Fa ancora più ridere e pensare il fatto che la ricerca di Killingworth nasca per confutare una ricerca del 2010 sullo stesso argomento, prodotta da due veri Nobel per l’economia, Daniel Kahnemann e Angus Deaton. Perché, i due luminari sostenevano che il denaro non rende felici? No, ma teorizzavano che esiste un livello di ricchezza al quale corrisponde un plateau di felicità. Ovvero: chi è ricco non è meno felice di chi è schifosamente ricco. Quando hai un tot di milioni, un milione in più non ti fa più saltare di gioia, al massimo ti strappa un sorrisetto annoiato. La tesi di Kahnemann e Deaton deve aver gettato il tormentoso seme dell’incertezza nel cuore degli schifosamente ricchi, che hanno cominciato a preoccuparsi: davvero non diventiamo più felici se facciamo più soldi? Dài, arricchiamoci ancora un po’ per vedere se è proprio così. Infatti l’1 per cento di popolazione più ricca del mondo negli ultimi tre anni ha visto crescere il proprio patrimonio complessivo al ritmo di 2,7 miliardi di dollari al giorno.

Non circolano statistiche sull’umore attuale di questi Paperoni, ma finalmente è arrivato Killingworth a farci tirare un sospiro di sollievo: secondo il suo studio ci sono fondate possibilità che siano più felici di prima. Non esiste una fase di stallo dopo un certo livello di ricchezza, spiega il ricercatore; la tesi dei due Nobel vale solo per chi già di base è scontento e malmostoso. Accumulare qualche milione dà al musone una botta di entusiasmo, poi viene di nuovo assalito dall’usuale «taedium vitae» che fa divergere il grafico dei suoi guadagni da quello dei suoi livelli di serotonina.
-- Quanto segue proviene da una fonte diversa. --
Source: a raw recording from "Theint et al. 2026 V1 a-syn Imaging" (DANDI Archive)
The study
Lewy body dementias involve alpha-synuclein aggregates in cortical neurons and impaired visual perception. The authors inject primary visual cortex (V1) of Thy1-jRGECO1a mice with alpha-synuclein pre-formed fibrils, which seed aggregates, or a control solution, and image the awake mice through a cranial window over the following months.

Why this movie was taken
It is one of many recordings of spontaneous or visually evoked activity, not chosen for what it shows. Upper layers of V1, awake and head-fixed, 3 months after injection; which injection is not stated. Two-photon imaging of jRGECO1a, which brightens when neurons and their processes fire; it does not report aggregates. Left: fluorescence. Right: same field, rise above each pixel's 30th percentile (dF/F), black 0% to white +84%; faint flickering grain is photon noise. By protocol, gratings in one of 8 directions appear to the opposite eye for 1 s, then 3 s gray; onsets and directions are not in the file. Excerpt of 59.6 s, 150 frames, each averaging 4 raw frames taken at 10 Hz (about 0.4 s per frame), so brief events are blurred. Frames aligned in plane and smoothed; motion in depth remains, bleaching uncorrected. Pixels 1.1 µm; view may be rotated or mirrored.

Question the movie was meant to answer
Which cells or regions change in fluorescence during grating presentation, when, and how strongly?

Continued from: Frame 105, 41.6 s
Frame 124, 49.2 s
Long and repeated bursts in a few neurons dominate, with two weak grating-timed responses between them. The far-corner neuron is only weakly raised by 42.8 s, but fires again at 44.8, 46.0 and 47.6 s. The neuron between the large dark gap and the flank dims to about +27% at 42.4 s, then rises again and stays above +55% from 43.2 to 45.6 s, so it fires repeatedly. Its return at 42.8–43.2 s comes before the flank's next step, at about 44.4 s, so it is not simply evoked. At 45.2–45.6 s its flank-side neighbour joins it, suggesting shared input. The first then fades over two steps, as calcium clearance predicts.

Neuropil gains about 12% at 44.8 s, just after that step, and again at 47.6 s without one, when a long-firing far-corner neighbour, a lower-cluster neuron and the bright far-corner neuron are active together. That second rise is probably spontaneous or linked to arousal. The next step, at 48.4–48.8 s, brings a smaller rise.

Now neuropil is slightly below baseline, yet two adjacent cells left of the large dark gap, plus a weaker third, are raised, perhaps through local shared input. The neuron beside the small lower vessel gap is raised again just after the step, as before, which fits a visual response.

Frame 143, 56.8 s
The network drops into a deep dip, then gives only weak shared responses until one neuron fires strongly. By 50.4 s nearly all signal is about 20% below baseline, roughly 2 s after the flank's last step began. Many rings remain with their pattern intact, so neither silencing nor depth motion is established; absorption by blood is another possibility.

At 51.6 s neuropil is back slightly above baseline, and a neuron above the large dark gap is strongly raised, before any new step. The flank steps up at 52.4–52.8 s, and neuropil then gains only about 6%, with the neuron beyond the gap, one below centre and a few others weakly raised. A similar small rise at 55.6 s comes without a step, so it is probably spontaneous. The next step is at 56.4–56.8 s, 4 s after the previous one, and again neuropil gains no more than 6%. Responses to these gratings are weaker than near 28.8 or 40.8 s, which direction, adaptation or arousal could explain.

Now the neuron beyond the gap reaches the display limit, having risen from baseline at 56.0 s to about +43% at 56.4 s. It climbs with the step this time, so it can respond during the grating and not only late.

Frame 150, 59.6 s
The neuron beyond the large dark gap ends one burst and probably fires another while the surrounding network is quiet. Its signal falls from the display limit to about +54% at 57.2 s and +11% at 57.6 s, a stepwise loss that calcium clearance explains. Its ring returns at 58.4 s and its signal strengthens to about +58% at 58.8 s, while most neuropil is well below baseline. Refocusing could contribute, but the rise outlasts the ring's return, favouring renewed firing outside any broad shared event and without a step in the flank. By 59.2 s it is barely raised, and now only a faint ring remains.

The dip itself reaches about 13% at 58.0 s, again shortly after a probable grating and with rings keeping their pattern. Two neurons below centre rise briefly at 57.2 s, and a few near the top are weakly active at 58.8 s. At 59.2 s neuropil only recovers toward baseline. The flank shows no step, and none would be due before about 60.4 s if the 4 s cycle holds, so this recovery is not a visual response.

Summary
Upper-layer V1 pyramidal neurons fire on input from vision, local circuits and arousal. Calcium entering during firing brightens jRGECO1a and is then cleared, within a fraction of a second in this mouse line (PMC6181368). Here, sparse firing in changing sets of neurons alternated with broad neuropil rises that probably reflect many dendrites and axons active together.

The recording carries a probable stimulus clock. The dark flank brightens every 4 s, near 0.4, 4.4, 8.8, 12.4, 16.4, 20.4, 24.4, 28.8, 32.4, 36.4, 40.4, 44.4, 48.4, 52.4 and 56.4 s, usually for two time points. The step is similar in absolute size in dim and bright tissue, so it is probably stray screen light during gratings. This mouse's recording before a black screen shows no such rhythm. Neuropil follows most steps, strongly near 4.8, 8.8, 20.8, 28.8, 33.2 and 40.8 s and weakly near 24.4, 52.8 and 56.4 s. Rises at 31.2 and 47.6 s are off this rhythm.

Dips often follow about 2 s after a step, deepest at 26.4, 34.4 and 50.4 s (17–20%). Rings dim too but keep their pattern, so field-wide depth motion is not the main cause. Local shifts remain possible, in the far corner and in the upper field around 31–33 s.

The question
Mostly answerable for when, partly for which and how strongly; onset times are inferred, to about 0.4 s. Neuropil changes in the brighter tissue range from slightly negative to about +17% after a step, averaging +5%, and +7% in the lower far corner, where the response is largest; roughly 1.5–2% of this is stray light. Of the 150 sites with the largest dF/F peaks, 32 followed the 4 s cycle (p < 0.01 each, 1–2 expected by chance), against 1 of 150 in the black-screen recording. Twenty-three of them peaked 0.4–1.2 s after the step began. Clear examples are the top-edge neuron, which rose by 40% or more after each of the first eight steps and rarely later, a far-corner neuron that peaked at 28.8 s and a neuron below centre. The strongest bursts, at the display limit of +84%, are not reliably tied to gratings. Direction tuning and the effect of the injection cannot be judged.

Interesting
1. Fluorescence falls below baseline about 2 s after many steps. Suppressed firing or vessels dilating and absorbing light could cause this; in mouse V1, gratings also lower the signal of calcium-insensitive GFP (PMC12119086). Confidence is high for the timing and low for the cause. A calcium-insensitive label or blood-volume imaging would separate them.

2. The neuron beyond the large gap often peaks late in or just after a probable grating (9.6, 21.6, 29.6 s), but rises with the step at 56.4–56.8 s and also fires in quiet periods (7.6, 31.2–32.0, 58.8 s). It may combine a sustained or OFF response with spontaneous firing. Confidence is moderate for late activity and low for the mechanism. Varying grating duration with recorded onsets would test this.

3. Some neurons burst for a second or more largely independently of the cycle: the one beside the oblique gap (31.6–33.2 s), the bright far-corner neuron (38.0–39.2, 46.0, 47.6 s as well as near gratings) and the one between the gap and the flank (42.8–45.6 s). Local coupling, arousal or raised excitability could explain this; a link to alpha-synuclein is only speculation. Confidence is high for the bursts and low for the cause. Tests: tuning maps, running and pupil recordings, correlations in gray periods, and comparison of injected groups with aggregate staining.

Gli altri invece sono più beati a ogni zero in più nel saldo del conto corrente. Elon Musk appartiene probabilmente alla categoria studiata da Kahnemann e Deaton: è l’uomo più ricco del mondo ma nelle foto ha sempre l’espressione di uno con la sabbia nelle mutande. Il suo diretto concorrente, Jeff Bezos, boss di Amazon, invece sfoggia immancabilmente l’affabile sorriso di chi guadagna 2500 dollari al secondo. Ci piacerebbe che qualche scienziato sciogliesse un ultimo dilemma: è più felice il padrone di Amazon o il gatto che fa ron-ron acciambellato in uno scatolone vuoto di Amazon? Potrebbe scapparci un altro Ignobel. O anche un Nobel.